Aim of the task — Set down exactly, with nothing added, the lines from the one containing "The embryoid body and tumour spheroid are now" through the end of the entries.

START Dataset records

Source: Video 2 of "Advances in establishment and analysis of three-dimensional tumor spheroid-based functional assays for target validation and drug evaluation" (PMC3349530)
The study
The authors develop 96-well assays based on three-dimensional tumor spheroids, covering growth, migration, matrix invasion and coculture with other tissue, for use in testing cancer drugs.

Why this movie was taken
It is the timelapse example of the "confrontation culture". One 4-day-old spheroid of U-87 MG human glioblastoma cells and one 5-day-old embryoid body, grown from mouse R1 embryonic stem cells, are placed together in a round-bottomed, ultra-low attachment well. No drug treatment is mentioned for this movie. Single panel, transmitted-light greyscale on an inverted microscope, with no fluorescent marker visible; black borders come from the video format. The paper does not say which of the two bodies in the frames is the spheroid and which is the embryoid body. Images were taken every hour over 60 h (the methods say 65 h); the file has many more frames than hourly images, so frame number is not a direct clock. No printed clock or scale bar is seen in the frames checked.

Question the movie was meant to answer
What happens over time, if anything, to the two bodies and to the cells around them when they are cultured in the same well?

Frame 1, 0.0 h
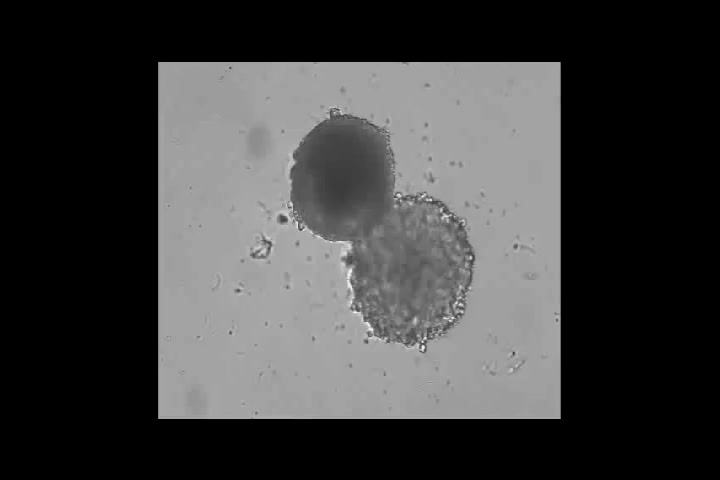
Two living cell masses share a well whose non-adhesive surface leaves them little to hold except each other: a U-87 MG glioblastoma spheroid and an embryoid body, in which mouse embryonic stem cells have begun differentiating. Cells in such aggregates are generally held together by cadherins, integrins and the matrix they secrete. In other cultures, embryoid bodies form a cohesive, E-cadherin-rich outer epithelium, while U-87 MG cells are mesenchymal-like and migratory. The confrontation tests whether the tumour cells stay put, spread over their neighbour or invade it, the embryoid body standing in for normal tissue.

At the start the two bodies already touch along a broad front but keep separate, rounded outlines with a sharp notch on either side, so they have not rounded up into one mass. One is compact: it transmits little light, and its smooth edge suggests tightly joined surface cells. The other is more translucent and grainy, with individual rounded cells bulging from its rim, as expected of looser cohesion. I would guess that the smooth body is the embryoid body and the grainy one the glioma spheroid, but without a label this remains unproven. Whether cells have crossed the contact cannot be judged, because the bodies may overlap in projection.

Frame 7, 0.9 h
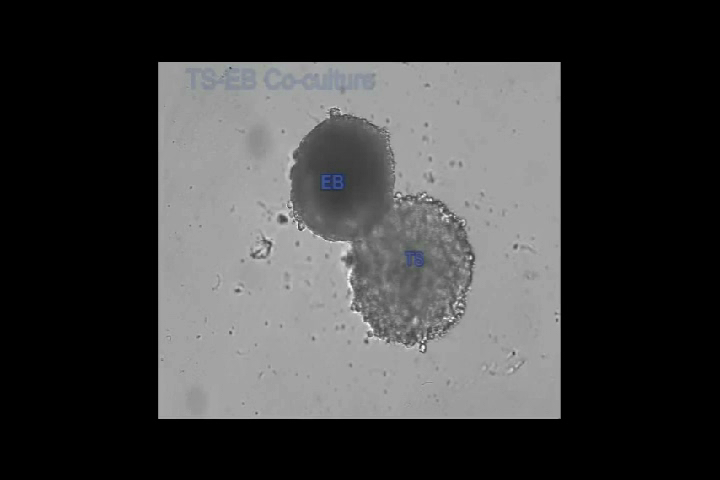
The authors' labels now settle which body is which: the compact, smooth-edged one is the embryoid body (EB) and the looser, grainy one is the U-87 MG tumour spheroid (TS), so the earlier guess was right. The difference in texture can therefore be read as a difference in tissue organisation. The stem-cell derivatives form a dense mass with a sealed-looking surface, while the glioma cells sit rounded and loosely attached at their rim, which probably makes them the readier of the two to move.

Neither body has changed. The notches beside the contact, the individual cells on both rims and even the loose particles in the medium keep their exact places. Living aggregates rarely stay so still, so this is probably one image held while the titles appear, with little or no culture time passing. It remains the starting state and is not evidence that the embryoid body resists invasion.

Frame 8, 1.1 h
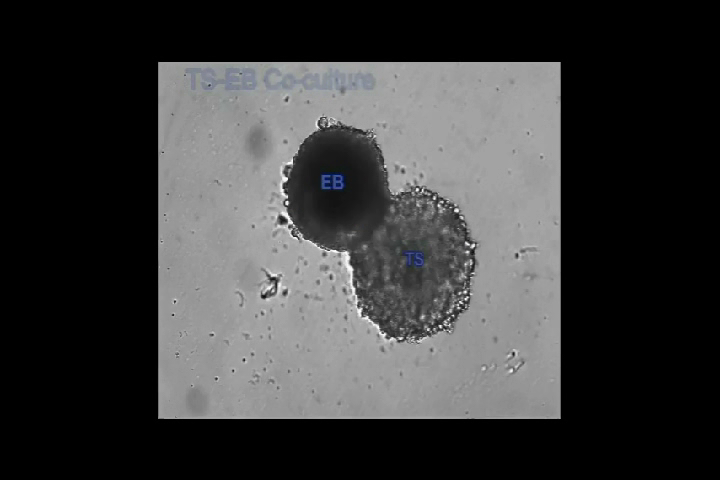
The tumour spheroid and embryoid body are beginning to adhere as one pair. In roughly the first hour the contact widens by about 8%, the notch on the spheroid's smoother flank opens, and the centres come only about 3% closer, while each body keeps nearly its own size. New cell-cell and cell-matrix bonds, with cortical tension pulling along the joint edge, would do this, as in other fusing aggregates. The pair also turns by several degrees, so the curved well floor could have rolled the bodies together, or one could have slid partly over the other; adhesion is probable, not proven.

The spheroid's surface is remodelling too: a lump beside the notch and a cell projecting from its far end are no longer seen, perhaps drawn in, shed or rotated from view. Rounded cells still cling to the embryoid body's rim. Its abrupt darkening accompanies a darker spheroid and probably reflects the title fade, not sudden compaction. No invasion is evident. The surrounding particles have shifted, so culture time is now passing.

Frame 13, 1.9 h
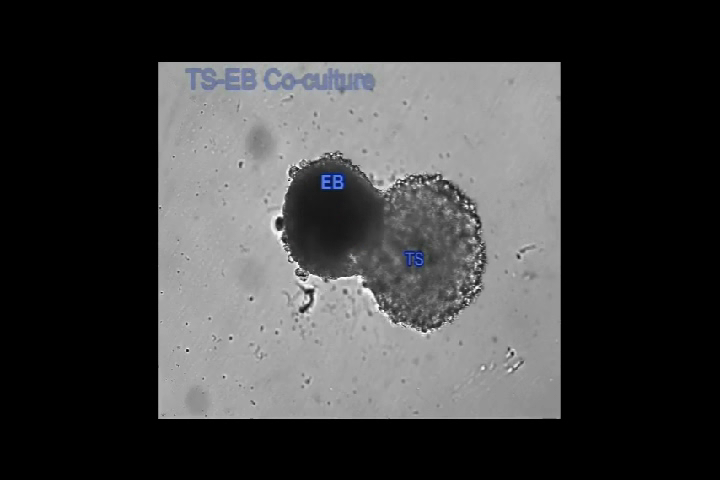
The tumour spheroid and embryoid body now behave as one joined tissue. The pair has swung by nearly 25 degrees without separating, the contact has widened by about a tenth, and the pair is some 2% shorter. The embryoid body's flank now slopes into the joint, and the notch there has opened. This strengthens the case for adhesion over bodies that merely rest together. New bonds, probably cadherin- and matrix-based, would zip the surfaces together while cortical tension pulls on the neck. Rotation may also have exposed a wider side of the contact, so part of the widening could be perspective.

The swing itself could be passive drift on the non-adhesive floor or uneven pulling by cells. It falls between two successive images, probably about an hour apart, so its path is not seen. Rounded cells still cling to both rims and each body keeps roughly its size. The embryoid body's dark mass remains distinct, so there is joining but no visible invasion.

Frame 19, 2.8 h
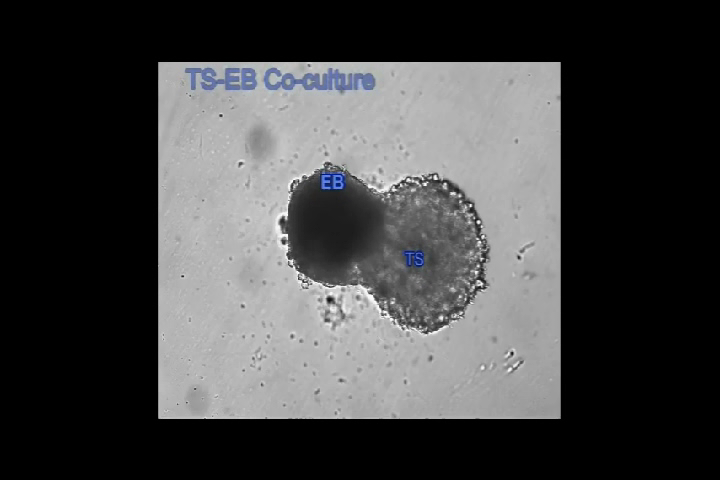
The joint between the embryoid body and tumour spheroid is widening and smoothing as the two are drawn together. The contact is almost a tenth broader and the centres about 2% closer, while the step on the embryoid body's debris-facing flank has become a continuous slope into the spheroid. The junction is therefore both enlarging and losing its sharp corner. Spreading adhesion, with tension in the surface cells acting across the new bonds, would probably do both.

The embryoid body also looks more angular, its free side flattened, though it is only a few percent smaller at most and the spheroid keeps its size. Slight contractile compaction of the embryoid body could explain this, but so could a tilt, since the pair has again turned by a few degrees. Cells along the spheroid's free rim now stand out as separate rounded beads, hinting at looser cohesion there, though focus may contribute. The dark mass keeps a distinct boundary, so invasion is still not evident.

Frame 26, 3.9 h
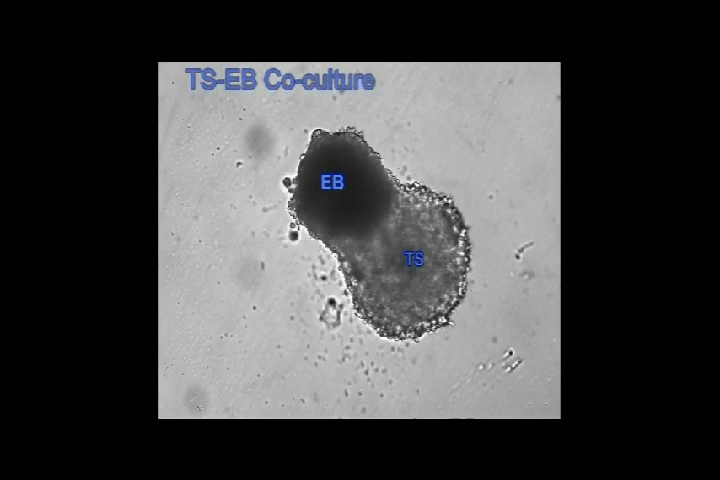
The embryoid body and tumour spheroid are smoothing into a single pear-shaped tissue. The notch on one flank is now shallow, the other flank is one continuous curve, and the contact is about a tenth wider. The centres have come only about 2% closer and the overall length has not changed, so filling of the joint is running ahead of shortening. Tension in the surface cells on either side of the joint, with cells shifting into the corners, would produce this.

The pair has swung back by nearly 30 degrees between successive images without parting, which again argues for firm adhesion. The joined tissue keeps the same projected area, so there is no sign that either body contracts.

A beaded margin now runs almost unbroken from the spheroid's rim along the embryoid body. Glioma cells may be starting to spread over it, but embryoid body cells were already bulging there, so their origin is unknown. The dark mass now fades more gradually into the spheroid; overlap or tilt could explain that as well as mixing, so invasion remains unproven.

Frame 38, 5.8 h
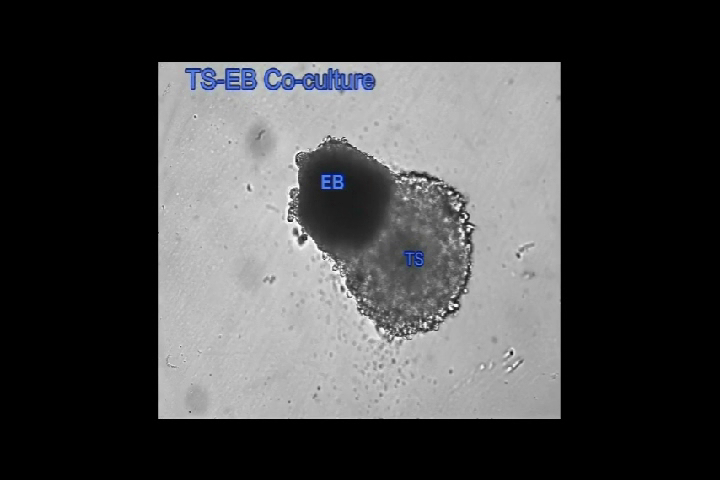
The embryoid body and tumour spheroid keep drawing together. The pair is about 2% shorter end to end, the centres are some 3-4% closer, and the neck is nearly a tenth wider. On the debris-facing flank, the concave waist has filled to a nearly straight edge. Adhesion spreading across the contact, with surface tension pulling the joint outward, would do this; glioma cells shifting into the corner may help, as rounded cells now line that stretch, though their origin is unknown. The opposite flank keeps a shallow corner.

The dense embryoid body now sits further into the spheroid's outline, either nesting into softer tumour tissue or overlapping it after a slight tilt. Its inner edge has become crisper, so the gradual fade noted at 3.9 h was more likely overlap or tilt than mixing. The tumour rim stays rough and beaded, with a few cells projecting, while the embryoid body keeps about its size. This fits fusion between tissues that stay distinct, without visible invasion.

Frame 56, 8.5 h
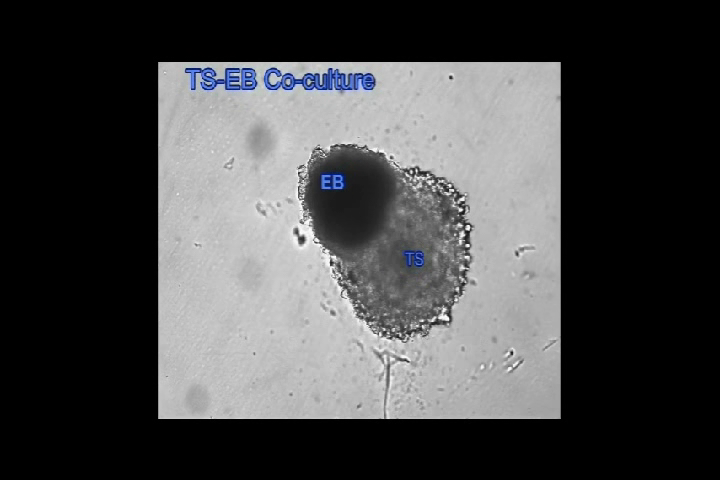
The embryoid body is acquiring a translucent cellular coat while its fusion with the tumour spheroid advances slowly. The separate cells that bulged from its free side have given way to a nearly continuous scalloped fringe, and the dark core inside looks slightly smaller and rounder.

Two processes could do this. Glioma cells may be spreading around the embryoid body, as less cohesive tissues often envelop more cohesive ones in other mixed aggregates. Alternatively, its own outer cells may be loosening or differentiating as the core compacts. No advancing edge can be followed from the joint to the far side, so I lean slightly toward local cells; rotation could also expose such a fringe.

The pair is a few percent shorter and more egg-shaped, consistent with continued tension, though one shallow corner persists. A bright cluster now projects from the spheroid's rim, perhaps cells being extruded or dying. The branched strand beside the spheroid drifted in, so it is not an outgrowth. The core boundary remains distinct, without visible invasion.

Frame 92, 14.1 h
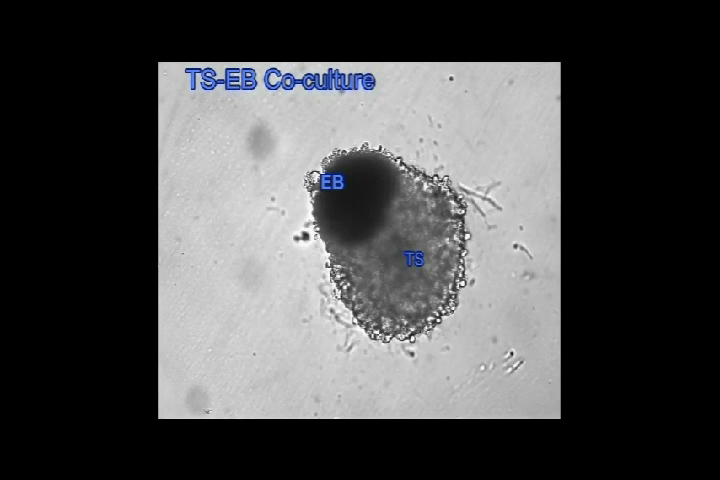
The embryoid body and tumour spheroid are rounding together steadily, so the pear is becoming short and broad. The pair is almost a tenth shorter, the joint over a tenth wider, and the last clear corner there has gradually filled to a beaded, nearly straight slope. Tension over the joint surface, with glioma cells probably shifting into that corner, would do this and nest the core more deeply.

The embryoid body's dense core shrinks by about a tenth, mostly in width, while the tumour side keeps its area and so takes up more of the mass. Core compaction, loss of embryoid cells at its edge or early replacement by tumour cells could each shrink it, and a turn of several degrees adds uncertainty. The core keeps a recognisable boundary, so invasion is possible but not shown.

The coat noted at 8.5 h is not a steadily advancing envelope. Rounded cells persist over the far end, but along the outer flank the fringe thins and a bright clump remains, suggesting regrouping, shedding or extrusion. The spheroid's bright cluster is gone by about 11 h, lost or reabsorbed, while its rim cells stay rounded and loosely attached.

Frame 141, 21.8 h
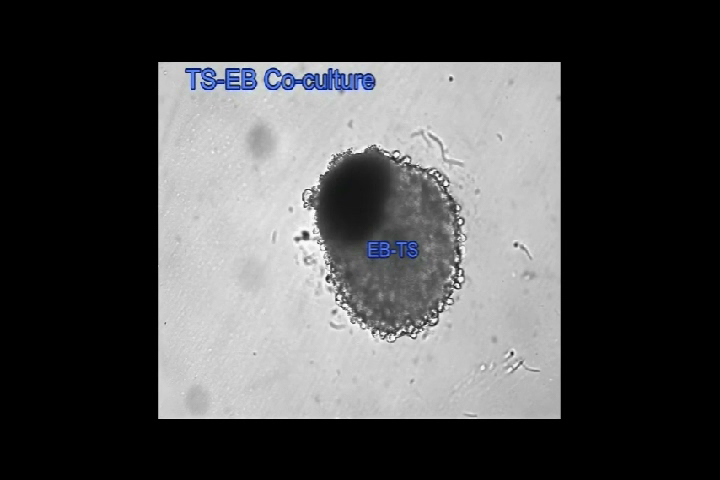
The embryoid body and tumour spheroid are now rounding into a single egg-shaped tissue, and the authors have replaced their separate labels with a joint "EB-TS". Both flanks beside the joint have filled gradually: the straight slope left at 14.1 h now bulges into a shoulder, and the hollow on the opposite flank is almost gone. Surface tension, with glioma cells shifting into the hollows, would do this as the pair shortens by a further 4% or so.

The tumour side is also losing transparency: it passes nearly a tenth less light relative to the medium and its mottling fades. Closer packing or a thicker, rounder body would do this; dying or mixed-in cells might too.

The embryoid body's dense core is roughly a tenth narrower and still eccentric, nested against one side. Compaction, cell loss or replacement by tumour cells from its inner face could each explain that. The core remains recognisable, so the tissues have fused in outline without visibly mixing.

From about 18 h the tumour's rim cells stand out as rounder, separate beads, suggesting weaker attachment, shedding or death, though focus may contribute. A clump still clings to the embryoid body's outer flank; no envelope is seen advancing around it.

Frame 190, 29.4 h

END Dataset records

Answer section —
The embryoid body and tumour spheroid are now rounding into a single egg-shaped tissue, and the authors have replaced their separate labels with a joint "EB-TS". Both flanks beside the joint have filled gradually: the straight slope left at 14.1 h now bulges into a shoulder, and the hollow on the opposite flank is almost gone. Surface tension, with glioma cells shifting into the hollows, would do this as the pair shortens by a further 4% or so.

The tumour side is also losing transparency: it passes nearly a tenth less light relative to the medium and its mottling fades. Closer packing or a thicker, rounder body would do this; dying or mixed-in cells might too.

The embryoid body's dense core is roughly a tenth narrower and still eccentric, nested against one side. Compaction, cell loss or replacement by tumour cells from its inner face could each explain that. The core remains recognisable, so the tissues have fused in outline without visibly mixing.

From about 18 h the tumour's rim cells stand out as rounder, separate beads, suggesting weaker attachment, shedding or death, though focus may contribute. A clump still clings to the embryoid body's outer flank; no envelope is seen advancing around it.

Frame 190, 29.4 h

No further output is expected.